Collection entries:
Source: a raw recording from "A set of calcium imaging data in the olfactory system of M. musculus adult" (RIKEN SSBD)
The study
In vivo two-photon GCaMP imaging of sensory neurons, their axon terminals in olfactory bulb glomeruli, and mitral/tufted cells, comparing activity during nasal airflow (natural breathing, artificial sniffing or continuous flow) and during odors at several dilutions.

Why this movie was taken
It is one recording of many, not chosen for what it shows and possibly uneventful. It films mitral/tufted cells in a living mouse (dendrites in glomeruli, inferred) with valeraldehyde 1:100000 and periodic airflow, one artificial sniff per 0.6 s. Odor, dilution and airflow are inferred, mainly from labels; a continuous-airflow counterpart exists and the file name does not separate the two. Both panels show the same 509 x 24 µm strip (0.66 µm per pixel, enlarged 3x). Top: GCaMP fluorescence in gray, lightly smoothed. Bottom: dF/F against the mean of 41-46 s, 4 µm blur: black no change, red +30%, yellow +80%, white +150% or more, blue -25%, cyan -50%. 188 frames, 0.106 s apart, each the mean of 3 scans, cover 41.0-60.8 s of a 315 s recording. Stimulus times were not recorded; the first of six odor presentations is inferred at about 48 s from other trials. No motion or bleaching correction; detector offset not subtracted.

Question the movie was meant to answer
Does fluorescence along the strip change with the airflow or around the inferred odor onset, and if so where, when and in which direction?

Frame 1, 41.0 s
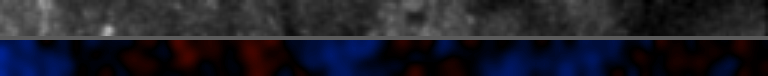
Mitral and tufted cells, the output neurons of the olfactory bulb, are caught here with parts of the strip slightly below and parts slightly above their mean. Each cell normally sends an apical dendrite into one glomerulus, where its tuft receives glutamate from sensory axons that share one odorant receptor. Periglomerular and short-axon cells shape that input, largely by inhibition. GCaMP brightens as calcium enters during depolarization and spiking, so it smooths and delays the activity of each sniff. Airflow is thought to excite some sensory neurons even without odor, partly by mechanosensation (PMC7378796), so each artificial sniff could drive these cells. The experiment asks how that rhythm combines with dilute valeraldehyde, which may excite some glomeruli and suppress others.

The resting fluorescence is a mottled neuropil, probably interwoven tufts, with a small bright spot that could be a soma or thick dendrite and a dark gap that may be a vessel or unlabelled cell. Three patches, roughly 50 to 95 µm wide, sit about 5-7% below their 41-46 s mean, while areas between them are near or slightly above it. That width fits mouse glomeruli, whose median diameter is about 78 µm (PMC12686850). One frame cannot say whether these patches differ in activity, in their moment within a shared sniff cycle, or only by noise or slight tissue movement.

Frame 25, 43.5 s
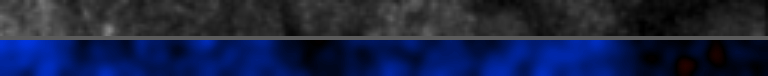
The mitral and tufted cells are rising and falling together before any inferred odor, as expected if each artificial sniff drives them. Troughs recur at 41.1, 41.7, 42.3, 42.9 and 43.5 s, which is one per 0.6 s. Calcium in most of the strip swings about 10% above and below its mean, the end patch about 20%, and the current frame catches a common trough. In the same field under continuous airflow this rhythm is absent, so the pulses of air, rather than the animal's own breathing, probably set it.

The patches are almost in step. The end patch, which swings most, leads the rest by only about 0.05 s, half a frame, so it is already falling while its broad neighbor is still raised. Earlier or stronger receptor input could produce this. The unit beside the dark gap and the dim end swing least, although the dim end's unsubtracted detector offset makes its changes look smaller than they are.

Structures stay in place to within a micrometer, so sideways movement does not explain the rhythm. The bright spot and dark gap look softer at troughs, largely because the tissue is dimmer. A small pulse-linked focus change remains possible.

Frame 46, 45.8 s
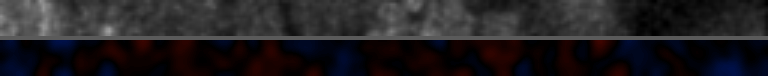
The mitral and tufted cells keep cycling around a steady level, with troughs at 44.1, 44.7 and 45.3 s. From the 43.5 s trough, the end patch is about 12% above its mean at 44.3 s while most of the strip is only neutral, so it again leads slightly. Nearly everything is raised at 45.0 s, and the strip is back near its mean by 45.8 s.

The unit about 50 µm wide beside the dark gap departs from its neighbors. It is about 6% up at 44.6 s while the tissue across the gap is about 5% down, and at 45.0 s it is near its mean while that tissue is nearly 20% up. These are single cycles. Its airflow swing is small, about 4% either way, so fluctuations of its own easily pull it out of step. Weaker airflow drive in a separate glomerulus explains this better than a different sniff phase. Part of the 45.0 s rise across the gap comes from a thin oblique process, perhaps a dendrite, that brightens there.

The dim end also rises about 5% at 45.0 s, so that peak is strip-wide. It could be a stronger sniff response or a brief focus change. No sustained change precedes the inferred odor.

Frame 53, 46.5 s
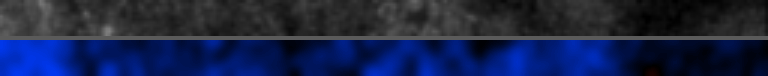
The mitral and tufted cells go through one complete airflow cycle, with troughs at about 45.9-46.0 s and again at 46.5 s, which fits one sniff per 0.6 s. The end patch leads again, crossing above its mean at 46.1 s while most of the strip is still slightly below its own, and cresting about 16% up at 46.2 s. Most other tissue peaks at 46.3 s, 6-8% up, then falls into the present trough, about 10-14% below the mean and about 20% in the end patch.

The roughly 50 µm unit beside the dark gap stays about 2% below its mean while both neighbors peak, then joins the trough more weakly. This fits a glomerulus with weaker airflow input or stronger local inhibition.

The fall from peak to trough takes about two frames, 0.2 s. In vivo decay times near 150 ms are reported for GCaMP6f (PMC7378796), so calcium could fall this fast, although the variant used here is unknown. Structures stay in place, and a slight softening at 46.5 s leaves room for only a modest focus contribution. This trough precedes the inferred odor and need not be odor suppression.

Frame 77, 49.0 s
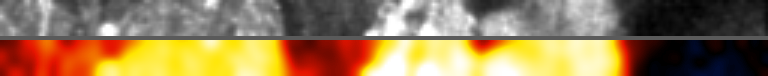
The mitral and tufted cells switch from modest airflow swings to a strong, selective excitation, probably their first response to valeraldehyde. Calcium keeps its usual cycle through 48.8 s, with most of the strip only 6-10% up at 48.6 s and in an ordinary trough at 48.8 s. One frame later, at 48.9 s, the unit bordering the dim end has jumped nearly 70% and the central unit nearly 50%, while the region nearer the end patch has risen only about 15%. By 49.0 s all three average about 100-125% above their mean, and parts exceed 150%.

The excitation therefore starts at the unit bordering the dim end and appears in the far region about 0.1 s later. In other recordings, onset latency differs between glomeruli over about 150 ms (PMC6397951), so receptor input probably sets this order. The sharp borders point to glomerular units, and the wider, 165 µm region spans at least two.

The roughly 50 µm unit between the odor regions rises only about 20%, perhaps partly from its neighbors' scattered light, and the dim end stays flat. Structures hold their place, so motion cannot explain this. The end patch, which swung most with airflow, gains about 30%, well below the main regions but above its usual peak.

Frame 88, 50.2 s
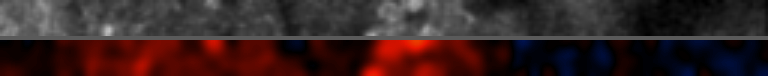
The mitral and tufted cells fire two large bursts about 0.6 s apart, at 49.15 s and 49.7-49.8 s, with a partial fall between them at 49.5 s. The spacing equals the sniff cycle. However, the same units give a similar pair of bursts 0.6 s apart in the same field under continuous airflow, so the odor itself may have been delivered in pulses. The double peak does not show that sniffs shape the odor response.

All three strongly driven units crest at 49.15 s, at about 120% in the unit bordering the dim end and 140-145% in the central unit and the region nearer the end patch. The border unit falls first. In the second burst it peaks at 49.7 s and the other two at 49.8 s, so it again leads by about 0.1 s. Earlier receptor input or faster inhibition could set this order. The end patch reaches about 30% with each burst and dips about 10-14% below its mean at 49.5 and 50.1 s, as in ordinary troughs, so odor suppression is not established there.

By 50.2 s the border unit is at its mean, while the central unit and the region nearer the end patch keep about 16% and 12%. The border unit's signal had been falling by roughly a third to two thirds per frame, so its calcium clears within a few tenths of a second. The indicator can therefore follow sniffs at this rate.

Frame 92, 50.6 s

Your instructions:
Output all the entries above verbatim, please. No images.

Response to the task:
Source: a raw recording from "A set of calcium imaging data in the olfactory system of M. musculus adult" (RIKEN SSBD)
The study
In vivo two-photon GCaMP imaging of sensory neurons, their axon terminals in olfactory bulb glomeruli, and mitral/tufted cells, comparing activity during nasal airflow (natural breathing, artificial sniffing or continuous flow) and during odors at several dilutions.

Why this movie was taken
It is one recording of many, not chosen for what it shows and possibly uneventful. It films mitral/tufted cells in a living mouse (dendrites in glomeruli, inferred) with valeraldehyde 1:100000 and periodic airflow, one artificial sniff per 0.6 s. Odor, dilution and airflow are inferred, mainly from labels; a continuous-airflow counterpart exists and the file name does not separate the two. Both panels show the same 509 x 24 µm strip (0.66 µm per pixel, enlarged 3x). Top: GCaMP fluorescence in gray, lightly smoothed. Bottom: dF/F against the mean of 41-46 s, 4 µm blur: black no change, red +30%, yellow +80%, white +150% or more, blue -25%, cyan -50%. 188 frames, 0.106 s apart, each the mean of 3 scans, cover 41.0-60.8 s of a 315 s recording. Stimulus times were not recorded; the first of six odor presentations is inferred at about 48 s from other trials. No motion or bleaching correction; detector offset not subtracted.

Question the movie was meant to answer
Does fluorescence along the strip change with the airflow or around the inferred odor onset, and if so where, when and in which direction?

Frame 1, 41.0 s
Mitral and tufted cells, the output neurons of the olfactory bulb, are caught here with parts of the strip slightly below and parts slightly above their mean. Each cell normally sends an apical dendrite into one glomerulus, where its tuft receives glutamate from sensory axons that share one odorant receptor. Periglomerular and short-axon cells shape that input, largely by inhibition. GCaMP brightens as calcium enters during depolarization and spiking, so it smooths and delays the activity of each sniff. Airflow is thought to excite some sensory neurons even without odor, partly by mechanosensation (PMC7378796), so each artificial sniff could drive these cells. The experiment asks how that rhythm combines with dilute valeraldehyde, which may excite some glomeruli and suppress others.

The resting fluorescence is a mottled neuropil, probably interwoven tufts, with a small bright spot that could be a soma or thick dendrite and a dark gap that may be a vessel or unlabelled cell. Three patches, roughly 50 to 95 µm wide, sit about 5-7% below their 41-46 s mean, while areas between them are near or slightly above it. That width fits mouse glomeruli, whose median diameter is about 78 µm (PMC12686850). One frame cannot say whether these patches differ in activity, in their moment within a shared sniff cycle, or only by noise or slight tissue movement.

Frame 25, 43.5 s
The mitral and tufted cells are rising and falling together before any inferred odor, as expected if each artificial sniff drives them. Troughs recur at 41.1, 41.7, 42.3, 42.9 and 43.5 s, which is one per 0.6 s. Calcium in most of the strip swings about 10% above and below its mean, the end patch about 20%, and the current frame catches a common trough. In the same field under continuous airflow this rhythm is absent, so the pulses of air, rather than the animal's own breathing, probably set it.

The patches are almost in step. The end patch, which swings most, leads the rest by only about 0.05 s, half a frame, so it is already falling while its broad neighbor is still raised. Earlier or stronger receptor input could produce this. The unit beside the dark gap and the dim end swing least, although the dim end's unsubtracted detector offset makes its changes look smaller than they are.

Structures stay in place to within a micrometer, so sideways movement does not explain the rhythm. The bright spot and dark gap look softer at troughs, largely because the tissue is dimmer. A small pulse-linked focus change remains possible.

Frame 46, 45.8 s
The mitral and tufted cells keep cycling around a steady level, with troughs at 44.1, 44.7 and 45.3 s. From the 43.5 s trough, the end patch is about 12% above its mean at 44.3 s while most of the strip is only neutral, so it again leads slightly. Nearly everything is raised at 45.0 s, and the strip is back near its mean by 45.8 s.

The unit about 50 µm wide beside the dark gap departs from its neighbors. It is about 6% up at 44.6 s while the tissue across the gap is about 5% down, and at 45.0 s it is near its mean while that tissue is nearly 20% up. These are single cycles. Its airflow swing is small, about 4% either way, so fluctuations of its own easily pull it out of step. Weaker airflow drive in a separate glomerulus explains this better than a different sniff phase. Part of the 45.0 s rise across the gap comes from a thin oblique process, perhaps a dendrite, that brightens there.

The dim end also rises about 5% at 45.0 s, so that peak is strip-wide. It could be a stronger sniff response or a brief focus change. No sustained change precedes the inferred odor.

Frame 53, 46.5 s
The mitral and tufted cells go through one complete airflow cycle, with troughs at about 45.9-46.0 s and again at 46.5 s, which fits one sniff per 0.6 s. The end patch leads again, crossing above its mean at 46.1 s while most of the strip is still slightly below its own, and cresting about 16% up at 46.2 s. Most other tissue peaks at 46.3 s, 6-8% up, then falls into the present trough, about 10-14% below the mean and about 20% in the end patch.

The roughly 50 µm unit beside the dark gap stays about 2% below its mean while both neighbors peak, then joins the trough more weakly. This fits a glomerulus with weaker airflow input or stronger local inhibition.

The fall from peak to trough takes about two frames, 0.2 s. In vivo decay times near 150 ms are reported for GCaMP6f (PMC7378796), so calcium could fall this fast, although the variant used here is unknown. Structures stay in place, and a slight softening at 46.5 s leaves room for only a modest focus contribution. This trough precedes the inferred odor and need not be odor suppression.

Frame 77, 49.0 s
The mitral and tufted cells switch from modest airflow swings to a strong, selective excitation, probably their first response to valeraldehyde. Calcium keeps its usual cycle through 48.8 s, with most of the strip only 6-10% up at 48.6 s and in an ordinary trough at 48.8 s. One frame later, at 48.9 s, the unit bordering the dim end has jumped nearly 70% and the central unit nearly 50%, while the region nearer the end patch has risen only about 15%. By 49.0 s all three average about 100-125% above their mean, and parts exceed 150%.

The excitation therefore starts at the unit bordering the dim end and appears in the far region about 0.1 s later. In other recordings, onset latency differs between glomeruli over about 150 ms (PMC6397951), so receptor input probably sets this order. The sharp borders point to glomerular units, and the wider, 165 µm region spans at least two.

The roughly 50 µm unit between the odor regions rises only about 20%, perhaps partly from its neighbors' scattered light, and the dim end stays flat. Structures hold their place, so motion cannot explain this. The end patch, which swung most with airflow, gains about 30%, well below the main regions but above its usual peak.

Frame 88, 50.2 s
The mitral and tufted cells fire two large bursts about 0.6 s apart, at 49.15 s and 49.7-49.8 s, with a partial fall between them at 49.5 s. The spacing equals the sniff cycle. However, the same units give a similar pair of bursts 0.6 s apart in the same field under continuous airflow, so the odor itself may have been delivered in pulses. The double peak does not show that sniffs shape the odor response.

All three strongly driven units crest at 49.15 s, at about 120% in the unit bordering the dim end and 140-145% in the central unit and the region nearer the end patch. The border unit falls first. In the second burst it peaks at 49.7 s and the other two at 49.8 s, so it again leads by about 0.1 s. Earlier receptor input or faster inhibition could set this order. The end patch reaches about 30% with each burst and dips about 10-14% below its mean at 49.5 and 50.1 s, as in ordinary troughs, so odor suppression is not established there.

By 50.2 s the border unit is at its mean, while the central unit and the region nearer the end patch keep about 16% and 12%. The border unit's signal had been falling by roughly a third to two thirds per frame, so its calcium clears within a few tenths of a second. The indicator can therefore follow sniffs at this rate.

Frame 92, 50.6 s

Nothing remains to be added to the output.